*** TASK INPUTS

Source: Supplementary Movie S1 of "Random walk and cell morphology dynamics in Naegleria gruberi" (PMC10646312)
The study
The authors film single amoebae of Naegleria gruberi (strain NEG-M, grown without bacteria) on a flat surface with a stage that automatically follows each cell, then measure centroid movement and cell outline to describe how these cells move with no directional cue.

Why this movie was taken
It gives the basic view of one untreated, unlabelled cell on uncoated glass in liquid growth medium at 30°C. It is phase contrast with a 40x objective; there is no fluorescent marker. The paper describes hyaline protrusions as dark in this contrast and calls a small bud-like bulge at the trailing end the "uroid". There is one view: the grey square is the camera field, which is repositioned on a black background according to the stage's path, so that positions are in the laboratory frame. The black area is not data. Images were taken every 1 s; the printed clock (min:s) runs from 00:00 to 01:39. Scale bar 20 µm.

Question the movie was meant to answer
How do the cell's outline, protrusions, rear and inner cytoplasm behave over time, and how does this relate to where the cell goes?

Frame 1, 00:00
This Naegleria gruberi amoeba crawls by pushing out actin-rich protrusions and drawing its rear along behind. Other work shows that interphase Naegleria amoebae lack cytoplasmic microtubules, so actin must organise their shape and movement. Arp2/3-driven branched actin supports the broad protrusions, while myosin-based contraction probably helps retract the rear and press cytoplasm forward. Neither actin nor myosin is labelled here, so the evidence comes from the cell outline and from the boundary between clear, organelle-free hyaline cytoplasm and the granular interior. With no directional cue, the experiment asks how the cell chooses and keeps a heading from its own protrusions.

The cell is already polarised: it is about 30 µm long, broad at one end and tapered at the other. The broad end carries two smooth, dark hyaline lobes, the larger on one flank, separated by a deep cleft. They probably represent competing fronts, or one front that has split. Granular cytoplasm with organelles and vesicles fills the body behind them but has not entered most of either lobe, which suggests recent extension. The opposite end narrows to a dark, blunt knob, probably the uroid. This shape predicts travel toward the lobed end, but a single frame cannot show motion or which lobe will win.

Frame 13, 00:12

******

_DIRECTIONS_
Give the listing again exactly as it appears.

_ANSWER TO THE EXERCISE_
Source: Supplementary Movie S1 of "Random walk and cell morphology dynamics in Naegleria gruberi" (PMC10646312)
The study
The authors film single amoebae of Naegleria gruberi (strain NEG-M, grown without bacteria) on a flat surface with a stage that automatically follows each cell, then measure centroid movement and cell outline to describe how these cells move with no directional cue.

Why this movie was taken
It gives the basic view of one untreated, unlabelled cell on uncoated glass in liquid growth medium at 30°C. It is phase contrast with a 40x objective; there is no fluorescent marker. The paper describes hyaline protrusions as dark in this contrast and calls a small bud-like bulge at the trailing end the "uroid". There is one view: the grey square is the camera field, which is repositioned on a black background according to the stage's path, so that positions are in the laboratory frame. The black area is not data. Images were taken every 1 s; the printed clock (min:s) runs from 00:00 to 01:39. Scale bar 20 µm.

Question the movie was meant to answer
How do the cell's outline, protrusions, rear and inner cytoplasm behave over time, and how does this relate to where the cell goes?

Frame 1, 00:00
This Naegleria gruberi amoeba crawls by pushing out actin-rich protrusions and drawing its rear along behind. Other work shows that interphase Naegleria amoebae lack cytoplasmic microtubules, so actin must organise their shape and movement. Arp2/3-driven branched actin supports the broad protrusions, while myosin-based contraction probably helps retract the rear and press cytoplasm forward. Neither actin nor myosin is labelled here, so the evidence comes from the cell outline and from the boundary between clear, organelle-free hyaline cytoplasm and the granular interior. With no directional cue, the experiment asks how the cell chooses and keeps a heading from its own protrusions.

The cell is already polarised: it is about 30 µm long, broad at one end and tapered at the other. The broad end carries two smooth, dark hyaline lobes, the larger on one flank, separated by a deep cleft. They probably represent competing fronts, or one front that has split. Granular cytoplasm with organelles and vesicles fills the body behind them but has not entered most of either lobe, which suggests recent extension. The opposite end narrows to a dark, blunt knob, probably the uroid. This shape predicts travel toward the lobed end, but a single frame cannot show motion or which lobe will win.

Frame 13, 00:12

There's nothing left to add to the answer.